- **DIRECTIONS**: In the data below, find each line containing the string "study" and return it.

- **GIVEN ENTRIES**:
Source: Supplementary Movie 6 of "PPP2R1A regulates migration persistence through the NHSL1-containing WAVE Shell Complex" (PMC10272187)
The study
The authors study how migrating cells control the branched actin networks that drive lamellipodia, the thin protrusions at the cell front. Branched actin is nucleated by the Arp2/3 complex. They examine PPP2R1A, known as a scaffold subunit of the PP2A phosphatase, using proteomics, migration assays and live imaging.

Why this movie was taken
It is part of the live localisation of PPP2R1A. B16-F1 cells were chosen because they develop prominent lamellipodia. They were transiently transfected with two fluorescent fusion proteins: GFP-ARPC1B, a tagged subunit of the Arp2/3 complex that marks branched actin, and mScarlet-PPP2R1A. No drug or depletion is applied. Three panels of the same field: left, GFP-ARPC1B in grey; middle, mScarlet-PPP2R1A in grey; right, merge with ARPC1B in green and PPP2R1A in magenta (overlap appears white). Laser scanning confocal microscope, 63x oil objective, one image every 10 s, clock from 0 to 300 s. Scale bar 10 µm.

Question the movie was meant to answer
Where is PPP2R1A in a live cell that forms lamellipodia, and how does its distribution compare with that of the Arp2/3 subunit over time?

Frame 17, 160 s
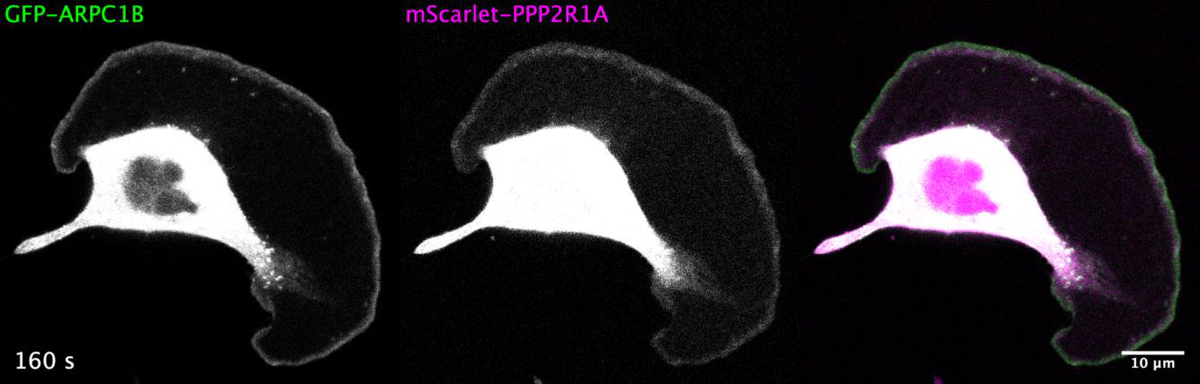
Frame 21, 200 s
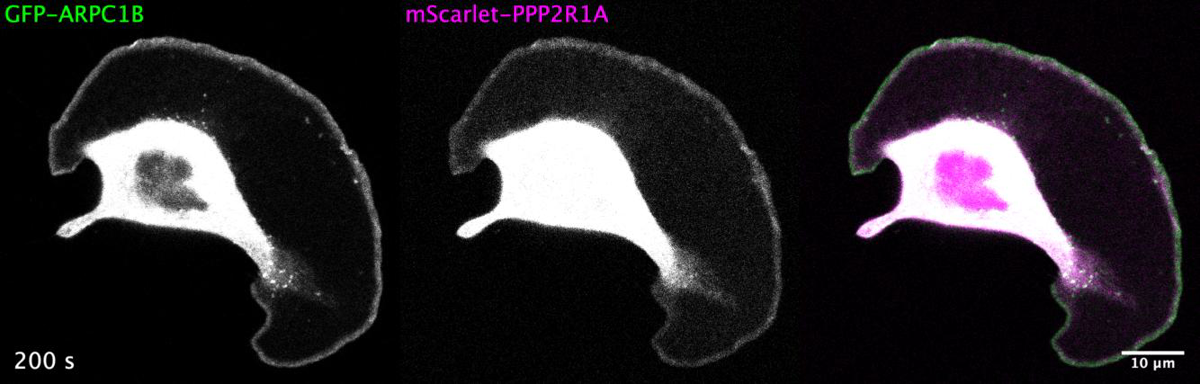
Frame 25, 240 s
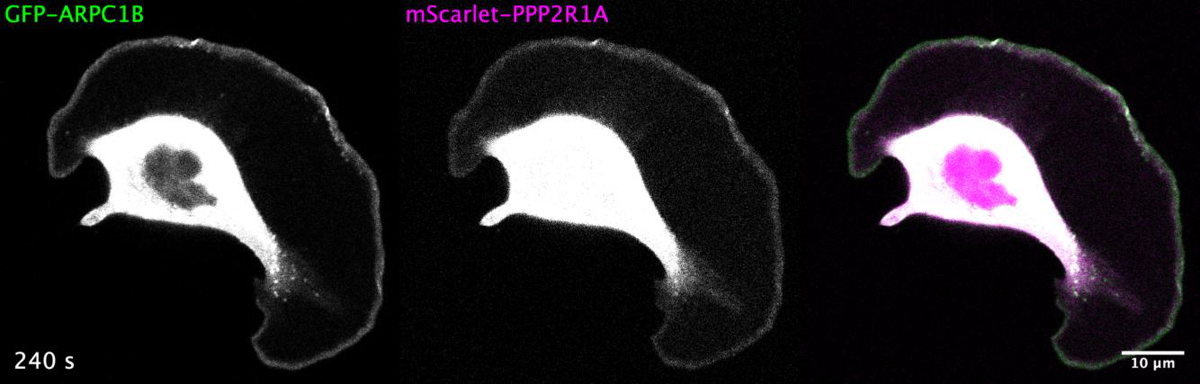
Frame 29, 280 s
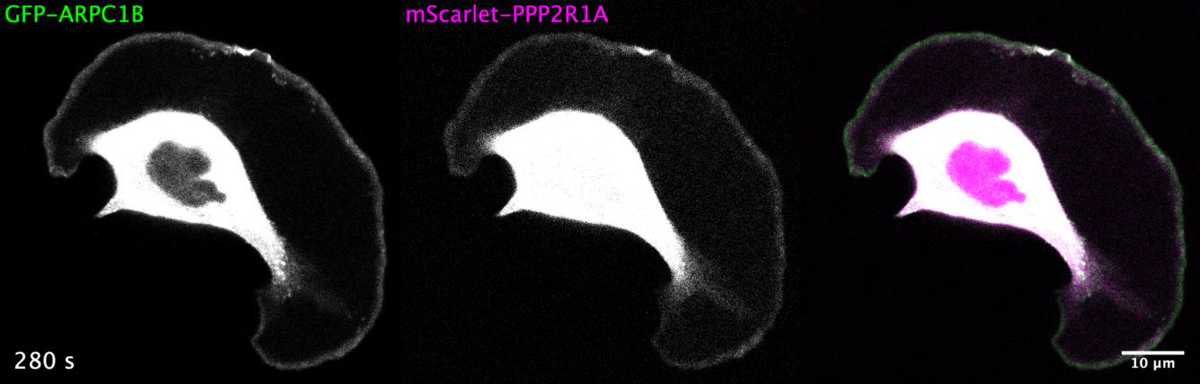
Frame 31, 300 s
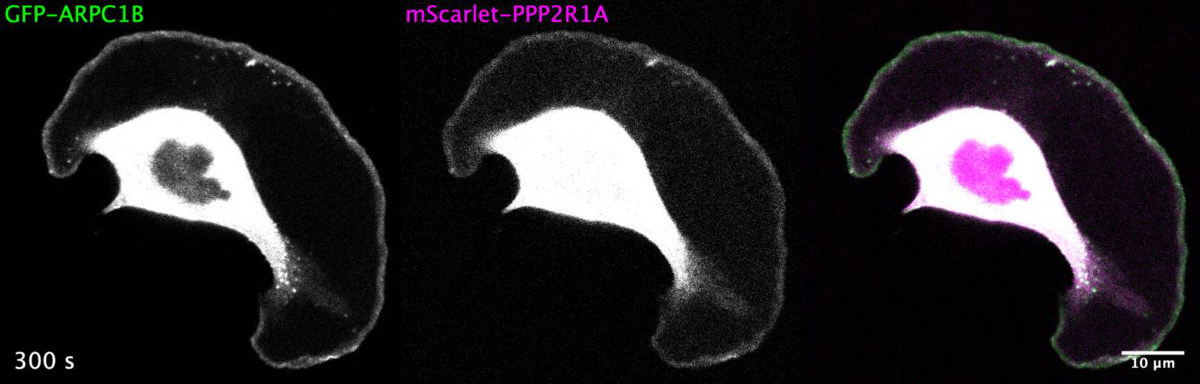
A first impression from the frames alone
Two counter-propagating ARPC1B-rich folds converge and disappear together instead of passing through each other. One fold travels along the upper arc toward the shoulder while another climbs from the right flank. They nearly meet at 280 s, shrink to one spot by 290 s, and by 300 s a remnant lies behind a continuous rim. No fold is seen emerging on the far side within the movie. Mutual annihilation is what excitable waves with a refractory zone do, whereas simple mechanical ripples might be expected to pass through or merge. This is inference from a single collision, followed for only about 10-20 s afterwards.

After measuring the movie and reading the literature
Two edge folds meet and leave one spot
In one migrating cell, two bright folds run towards each other along the front edge and merge into a single fading spot instead of visibly passing through each other, but this is one event, watched for only about 13 seconds afterwards, and most other folds faded without meeting anything.

The claim kept is small: in 1 of 1 head-on meeting, in one B16-F1 cell, two edge folds merged into one fading spot and neither was seen beyond it in the single frame that could show it. Whether meeting caused this is untested, and the count of fold endings speaks against a special role: 6 of 8 folds followed by eye, here and in Movie 5, faded without a head-on partner.

What is seen is clear. One fold runs along the upper arc at about 0.23 um/s and another climbs from the right flank at about 0.31 um/s. On a rim kymograph they draw a V whose fitted arms cross at 287 s. Crests 3.9 um apart at 280 s are one at 290 s. At 300 s a spot lies 2.2 um behind the rim, still 2.5 times as bright as the rim, so it is fading rather than gone. At the predicted exits, the rim has ordinary brightness and the edge is advancing.

The outline suggests a simple account. Each fold is a step with the edge further out ahead than behind, so the pair bound a shrinking plateau. Most loci (109 of 140) retract once; 25 never do and 6 do so twice. When the plateau is used up there is nothing left to fold. A refractory Rac/WAVE state would look the same. Dorsal ruffles are the warning: they annihilate in 79% of collisions, yet their excitable reading was later challenged.

Other measurements also weigh against certainty. Follow-up is about 13 s. Both tracks dim in individual frames before meeting, one track required a choice between two peaks at 230-240 s, and fold pixels are clipped. A hand estimate gives about one in ten for coincident fading, before allowing for selection. One solitary fold lost its brightness while its step persisted, so brightness is an imperfect marker of a front.

"ARPC1B-rich" is not specific: PPP2R1A brightens similarly, with rim correlation 0.92, as thicker folded lamellipodium would.

No comparable meeting appears in 3 other movies opened, two of them too short. The source paper uses the movie for colocalisation; Fig. 4c has only a radial kymograph. Lateral edge waves and annihilation of related actin waves are known. What remains is a single neat example. The decisive experiment is edge kymographs of many collisions, followed for longer than a fold's natural lifetime and compared with solitary folds.

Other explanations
1) Excitable Rac/WAVE wave with a refractory zone (first reader): about 10-15%, included in the 50% above. For: V track, no visible crossing, mostly one pulse per locus. Against: no reporter; ARPC1B and PPP2R1A rise together as folded thickness would. Annihilation does not single out excitability: a 2023 review reports that dorsal ruffles, which annihilate often, were called excitable and that this was challenged because they reflect at the cell boundary.
2) Independent fading at the same place and time: about 30%. For: 6 of 8 followed folds ended without a head-on partner, after about 20-90 s; a rough lifetime near 38 s, estimated by hand from five of them, gives about 0.1 for coincidence, before allowing for the event having been picked out. Against: these two lived about 80 s and 60 s and ended within about 20 s at one point. One of the solitary endings (left corner) lost brightness while its edge step persisted, so fading of brightness is not always the end of a front; this weakens both readings.
3) Crossing, or merger with a dim or delayed exit: about 15-20%. For: about 13 s of follow-up, dips in both tracks, spot still 2.5 x. Against: rim and edge motion at 300 s.
4) Display, focus or bleaching artefact: under 3%; seen in both channels and in the outline.

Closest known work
Nearest opened: PMC4289068 (passages): circular dorsal ruffles on fibroblasts; head-on collisions annihilate in 79% and leave one survivor in 21%, seen as ">" in kymographs, 0.10 um/s in one example. Same: actin-rich folds, head-on meeting, V-shaped end. Differs: dorsal ruffles between nucleus and edge, many events. Left as new: at most one example of the same pattern in folds of a B16-F1 leading edge.
PMC3914813 (opened, passages): excitable model of transient lamellipodia; summarises lateral waves around spreading cells and laterally travelling bulges, with edge dynamics already called excitable. No collision passage found.
PMC10332813 (opened, passages): review; lateral travel of protrusion and retraction in many cells; annihilation in Dictyostelium waves, frog extract and dorsal ruffles; excitable reading of ruffles challenged.
PMC5481797 (title and abstract opening only): ruffles as fronts in a bistable system.
PMC3542403: not in the open collection. The original lateral-wave papers were not opened, so an earlier report of edge-fold collisions may exist there.

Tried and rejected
A second head-on collision: none found. The -26 to 0 degree fold (90-120 s) and the 30-34 degree fold (110-140 s) do not meet; the lower-right pair at 10-30 s do not converge. The left-corner fold at 0-30 s loses brightness without a partner while its edge step persists. Movie 5's kymograph lost the bottom edge after about 400 s and has an empty stretch earlier, so it was judged from frames. The main kymograph has a segmentation fault near +5 to +10 degrees before 150 s, outside the collision arc but close to where the 90-120 s fold ends, so that fold's end is less certain. Movie 5's V in edge velocity near 320-420 s is two new lamellipodial lobes joining beneath a ruffle, not two folds. An excess of ARPC1B over PPP2R1A in the folds was not found.

- **TASK ANSWER**:
The study
The authors study how migrating cells control the branched actin networks that drive lamellipodia, the thin protrusions at the cell front. Branched actin is nucleated by the Arp2/3 complex. They examine PPP2R1A, known as a scaffold subunit of the PP2A phosphatase, using proteomics, migration assays and live imaging.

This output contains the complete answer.